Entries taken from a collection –
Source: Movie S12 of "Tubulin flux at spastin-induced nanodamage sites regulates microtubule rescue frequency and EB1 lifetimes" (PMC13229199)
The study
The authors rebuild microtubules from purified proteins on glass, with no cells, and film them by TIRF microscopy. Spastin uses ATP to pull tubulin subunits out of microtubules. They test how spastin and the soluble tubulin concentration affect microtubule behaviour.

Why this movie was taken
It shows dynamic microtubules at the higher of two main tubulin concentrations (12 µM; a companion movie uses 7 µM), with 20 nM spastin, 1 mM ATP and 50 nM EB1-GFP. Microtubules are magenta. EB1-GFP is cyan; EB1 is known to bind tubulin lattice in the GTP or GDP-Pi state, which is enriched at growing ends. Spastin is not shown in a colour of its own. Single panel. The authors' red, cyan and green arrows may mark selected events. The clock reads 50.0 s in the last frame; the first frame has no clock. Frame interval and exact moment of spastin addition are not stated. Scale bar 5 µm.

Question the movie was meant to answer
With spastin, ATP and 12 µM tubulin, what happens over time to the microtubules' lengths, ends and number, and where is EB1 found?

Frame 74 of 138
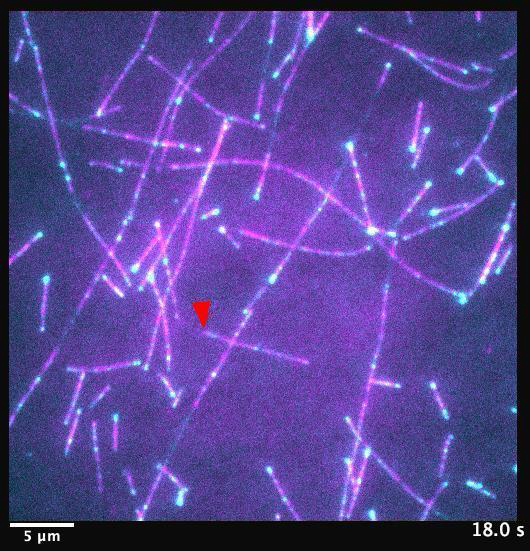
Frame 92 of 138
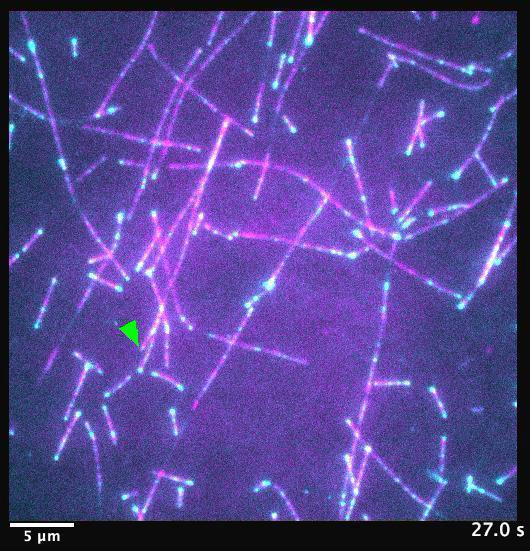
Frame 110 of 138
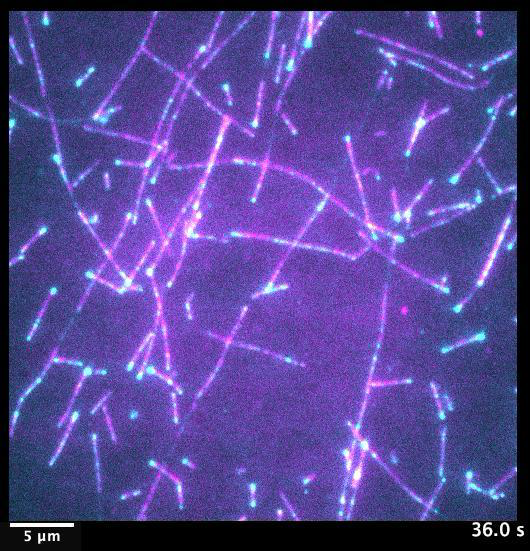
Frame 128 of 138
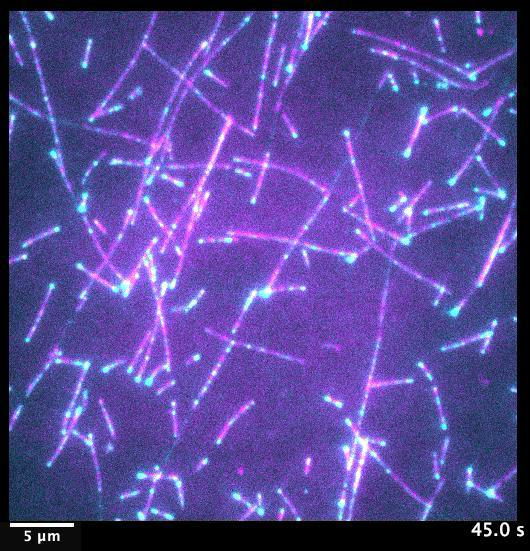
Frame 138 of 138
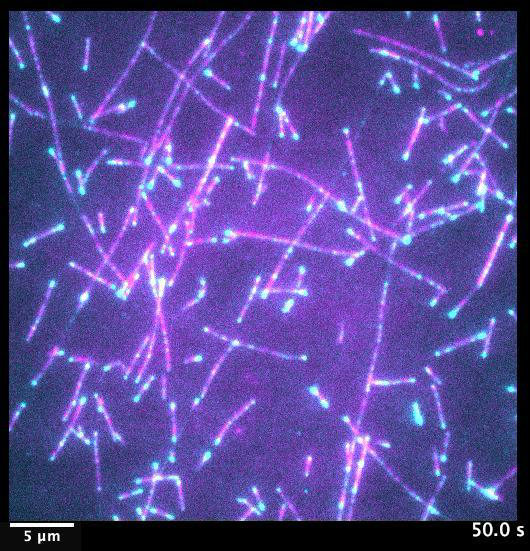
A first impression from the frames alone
A smooth arc turns into a sharp EB1-bright elbow that then persists to the end. Seen: this microtubule ends in a smooth arc at 18 s, but by about 22-24 s it has a sharp corner with a short arm beyond it. EB1 is bright at the corner, and the elbow is still there at 50 s. The central bend, in contrast, parted at about 17 s. Inference: spastin may have made a flexible damaged hinge that tubulin refilled enough to hold for roughly 25 s, so a sharp bend need not lead to a cut. The arm could instead be a separate fragment touching an EB1-capped end.

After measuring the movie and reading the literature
Sharp microtubule elbow is mostly a delayed cut
A smoothly curved microtubule kinked into a sharp, EB1-bright elbow that looked intact for about 18 seconds, but a new EB1-capped limb then grew out of the corner, so it was probably no longer one unbroken filament, and all three similar elbows we followed ended by coming apart.

The deciding test, a visible gap at this corner, came out negative, and no spastin-free control with equally bent filaments is available. What follows is therefore a best reading, not proof.

The elbow is real. The filament's right end is a gentle arc until 18 s, then turns by about 45 degrees within 2-3 s. Just before, a neighbouring curved microtubule comes free of the bright crossing and comes to lie against the arc's EB1-tipped end. That it pushed is inference. EB1 rises after the kink, stays high for about 9 s, then fades between 31 and 37 s.

The claim that the hinge held to the end is not supported. From about 38-40 s a third limb, EB1-bright and containing tubulin, grows out of the corner in line with the arm and past the shaft, at 2.3-2.8 µm/min on a fixed axis. This is above the paper's TIRF growth rate of about 1.8 and near its IRM rate of about 2.3. Meanwhile the shaft swings by roughly 8-10 degrees and the arm does not. The simplest reading is a filament interrupted at the corner, with a growing end there; whose end it is was not tested.

Other elbows point the same way: 3 of 3 that we followed came apart. In S12 the lower-right bend kinks with EB1, is arrowed by the authors as depolymerising and then rescued, imitates an intact EB1-bright elbow for about 15 s, and separates. The lower-left one kinks and parts within about 5 s, again under an authors' arrow. In S6, with 5 nM spastin and capped filaments, a shallower elbow of 19-25 degrees lasts about 20 s before parting. There EB1 was slightly raised before the kink, so the order of EB1 and kinking is not general. These cases were chosen by eye.

Because touching ends can look joined, and the gap test is weak on dim filaments, a joined hinge lasting 15-20 s remains possible for this elbow and for S6, but is not shown.

The paper describes EB1-marked repair and regrowing severed ends; Figs. 3 and 5 and SI Fig. S7 show no held elbow. Breakage at bends is known for motor-driven microtubules, where one study saw no kinked intermediate. What is left as new is small: a visible delay between kinking and separation in a handful of filaments. The rest is ordinary severing and regrowth.

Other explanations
1. Damaged hinge, refilled and continuous to 50 s. For: no gap, corner tubulin rises. Against: growing third limb, uncoupled rotation, 3 of 3 comparison elbows part. About 7%; a side filament over an unbroken lattice is not strictly excluded.

2. Continuous to about 38 s, then cut. For: no gap, static corner, EB1 fading at 31-37 s then a new burst; S6 held a turn of 19-25 deg through frames 64-94 wherever the trace was valid. Against: the gap test cannot see abutted ends; in S12 lower right the minimum goes from -7..6 to 12-29 while two arrowed ends touch. About 38%, nested in the best explanation.

3. Cut at about 20-21 s, ends abutted. For: EB1 jump at frames 80-81; the arrowed look-alike. Against: no outgrowth for 18 s. About 42%, nested.

4. Arm is an unrelated fragment. Against: the arc's own EB1-tipped end turns continuously into the arm. About 5%.

5. Third limb is a drifting or newly landed microtubule. Against: it starts at zero length at the corner and extends on one axis. About 8%.

6. Imaging artefact. Against; about 0.2% of red and green pixels saturate (2% of blue), so EB1 was read in green. Below 1%.

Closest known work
Nearest opened: PMC13229199 (source): spastin damage, EB1-marked repair, regrowth of severed ends, in this very movie. Same reaction; it does not treat bends in the parts read.

PMC13159159 (opened at passages): kinesin-buckled microtubules self-repair but often break at high curvature; the authors saw no kinked intermediate before breakage. Differs: motors, not spastin; here kinked intermediates are seen.

PMC7611741 (opened at passages): bending events precede weakening and breakage of motor-driven microtubules (legend E). Same order; other damage source.

PMC9719553 (opened at passages): breaking rate rises with curvature without severing enzymes; cites kinking of bent microtubules with loss of rigidity.

Vemu 2018 (PMC6510489) and Schaedel 2015 (PMC4620915) could not be opened and remain untested leads.

Left as new: only the visible kink-to-separation delay, with EB1 at the corner, in 3 comparison elbows plus this one.

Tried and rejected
The first gap measure on the lower-right look-alike lost the filament at the steep turn and was replaced by a minimum-cost path. That filament is dim: its minimum was already 6-18 of 42-48 before the arrowed cut, so the gap test is weak there in both directions.

The S6 measurement is also weak: the turn is only 11-25 deg, local tubulin minimum 7-34 against a median of 32-43, and frames 62 and 82 could not be traced. EB1 at the S6 corner was already slightly raised (82 vs 49) at frame 52, before the sharp kink, and reached 110-172 only from frame 66; so 'EB1 always follows the kink' is not claimed. The S6 corner position also moved (y 295-302, then 306-310 from frame 88), so it may not be one fixed hinge.

Outgrowth from the moving corner gave 3.4-3.8 µm/min, inflated by corner sliding; the fixed-axis value is used.

EB1 at bends that hold versus bends that part could not be compared: no followed bend clearly held to the end.

Directions – Please write out all of the data verbatim, with no pictures in the copy.

Answer space –
Source: Movie S12 of "Tubulin flux at spastin-induced nanodamage sites regulates microtubule rescue frequency and EB1 lifetimes" (PMC13229199)
The study
The authors rebuild microtubules from purified proteins on glass, with no cells, and film them by TIRF microscopy. Spastin uses ATP to pull tubulin subunits out of microtubules. They test how spastin and the soluble tubulin concentration affect microtubule behaviour.

Why this movie was taken
It shows dynamic microtubules at the higher of two main tubulin concentrations (12 µM; a companion movie uses 7 µM), with 20 nM spastin, 1 mM ATP and 50 nM EB1-GFP. Microtubules are magenta. EB1-GFP is cyan; EB1 is known to bind tubulin lattice in the GTP or GDP-Pi state, which is enriched at growing ends. Spastin is not shown in a colour of its own. Single panel. The authors' red, cyan and green arrows may mark selected events. The clock reads 50.0 s in the last frame; the first frame has no clock. Frame interval and exact moment of spastin addition are not stated. Scale bar 5 µm.

Question the movie was meant to answer
With spastin, ATP and 12 µM tubulin, what happens over time to the microtubules' lengths, ends and number, and where is EB1 found?

Frame 74 of 138
Frame 92 of 138
Frame 110 of 138
Frame 128 of 138
Frame 138 of 138
A first impression from the frames alone
A smooth arc turns into a sharp EB1-bright elbow that then persists to the end. Seen: this microtubule ends in a smooth arc at 18 s, but by about 22-24 s it has a sharp corner with a short arm beyond it. EB1 is bright at the corner, and the elbow is still there at 50 s. The central bend, in contrast, parted at about 17 s. Inference: spastin may have made a flexible damaged hinge that tubulin refilled enough to hold for roughly 25 s, so a sharp bend need not lead to a cut. The arm could instead be a separate fragment touching an EB1-capped end.

After measuring the movie and reading the literature
Sharp microtubule elbow is mostly a delayed cut
A smoothly curved microtubule kinked into a sharp, EB1-bright elbow that looked intact for about 18 seconds, but a new EB1-capped limb then grew out of the corner, so it was probably no longer one unbroken filament, and all three similar elbows we followed ended by coming apart.

The deciding test, a visible gap at this corner, came out negative, and no spastin-free control with equally bent filaments is available. What follows is therefore a best reading, not proof.

The elbow is real. The filament's right end is a gentle arc until 18 s, then turns by about 45 degrees within 2-3 s. Just before, a neighbouring curved microtubule comes free of the bright crossing and comes to lie against the arc's EB1-tipped end. That it pushed is inference. EB1 rises after the kink, stays high for about 9 s, then fades between 31 and 37 s.

The claim that the hinge held to the end is not supported. From about 38-40 s a third limb, EB1-bright and containing tubulin, grows out of the corner in line with the arm and past the shaft, at 2.3-2.8 µm/min on a fixed axis. This is above the paper's TIRF growth rate of about 1.8 and near its IRM rate of about 2.3. Meanwhile the shaft swings by roughly 8-10 degrees and the arm does not. The simplest reading is a filament interrupted at the corner, with a growing end there; whose end it is was not tested.

Other elbows point the same way: 3 of 3 that we followed came apart. In S12 the lower-right bend kinks with EB1, is arrowed by the authors as depolymerising and then rescued, imitates an intact EB1-bright elbow for about 15 s, and separates. The lower-left one kinks and parts within about 5 s, again under an authors' arrow. In S6, with 5 nM spastin and capped filaments, a shallower elbow of 19-25 degrees lasts about 20 s before parting. There EB1 was slightly raised before the kink, so the order of EB1 and kinking is not general. These cases were chosen by eye.

Because touching ends can look joined, and the gap test is weak on dim filaments, a joined hinge lasting 15-20 s remains possible for this elbow and for S6, but is not shown.

The paper describes EB1-marked repair and regrowing severed ends; Figs. 3 and 5 and SI Fig. S7 show no held elbow. Breakage at bends is known for motor-driven microtubules, where one study saw no kinked intermediate. What is left as new is small: a visible delay between kinking and separation in a handful of filaments. The rest is ordinary severing and regrowth.

Other explanations
1. Damaged hinge, refilled and continuous to 50 s. For: no gap, corner tubulin rises. Against: growing third limb, uncoupled rotation, 3 of 3 comparison elbows part. About 7%; a side filament over an unbroken lattice is not strictly excluded.

2. Continuous to about 38 s, then cut. For: no gap, static corner, EB1 fading at 31-37 s then a new burst; S6 held a turn of 19-25 deg through frames 64-94 wherever the trace was valid. Against: the gap test cannot see abutted ends; in S12 lower right the minimum goes from -7..6 to 12-29 while two arrowed ends touch. About 38%, nested in the best explanation.

3. Cut at about 20-21 s, ends abutted. For: EB1 jump at frames 80-81; the arrowed look-alike. Against: no outgrowth for 18 s. About 42%, nested.

4. Arm is an unrelated fragment. Against: the arc's own EB1-tipped end turns continuously into the arm. About 5%.

5. Third limb is a drifting or newly landed microtubule. Against: it starts at zero length at the corner and extends on one axis. About 8%.

6. Imaging artefact. Against; about 0.2% of red and green pixels saturate (2% of blue), so EB1 was read in green. Below 1%.

Closest known work
Nearest opened: PMC13229199 (source): spastin damage, EB1-marked repair, regrowth of severed ends, in this very movie. Same reaction; it does not treat bends in the parts read.

PMC13159159 (opened at passages): kinesin-buckled microtubules self-repair but often break at high curvature; the authors saw no kinked intermediate before breakage. Differs: motors, not spastin; here kinked intermediates are seen.

PMC7611741 (opened at passages): bending events precede weakening and breakage of motor-driven microtubules (legend E). Same order; other damage source.

PMC9719553 (opened at passages): breaking rate rises with curvature without severing enzymes; cites kinking of bent microtubules with loss of rigidity.

Vemu 2018 (PMC6510489) and Schaedel 2015 (PMC4620915) could not be opened and remain untested leads.

Left as new: only the visible kink-to-separation delay, with EB1 at the corner, in 3 comparison elbows plus this one.

Tried and rejected
The first gap measure on the lower-right look-alike lost the filament at the steep turn and was replaced by a minimum-cost path. That filament is dim: its minimum was already 6-18 of 42-48 before the arrowed cut, so the gap test is weak there in both directions.

The S6 measurement is also weak: the turn is only 11-25 deg, local tubulin minimum 7-34 against a median of 32-43, and frames 62 and 82 could not be traced. EB1 at the S6 corner was already slightly raised (82 vs 49) at frame 52, before the sharp kink, and reached 110-172 only from frame 66; so 'EB1 always follows the kink' is not claimed. The S6 corner position also moved (y 295-302, then 306-310 from frame 88), so it may not be one fixed hinge.

Outgrowth from the moving corner gave 3.4-3.8 µm/min, inflated by corner sliding; the fixed-axis value is used.

EB1 at bends that hold versus bends that part could not be compared: no followed bend clearly held to the end.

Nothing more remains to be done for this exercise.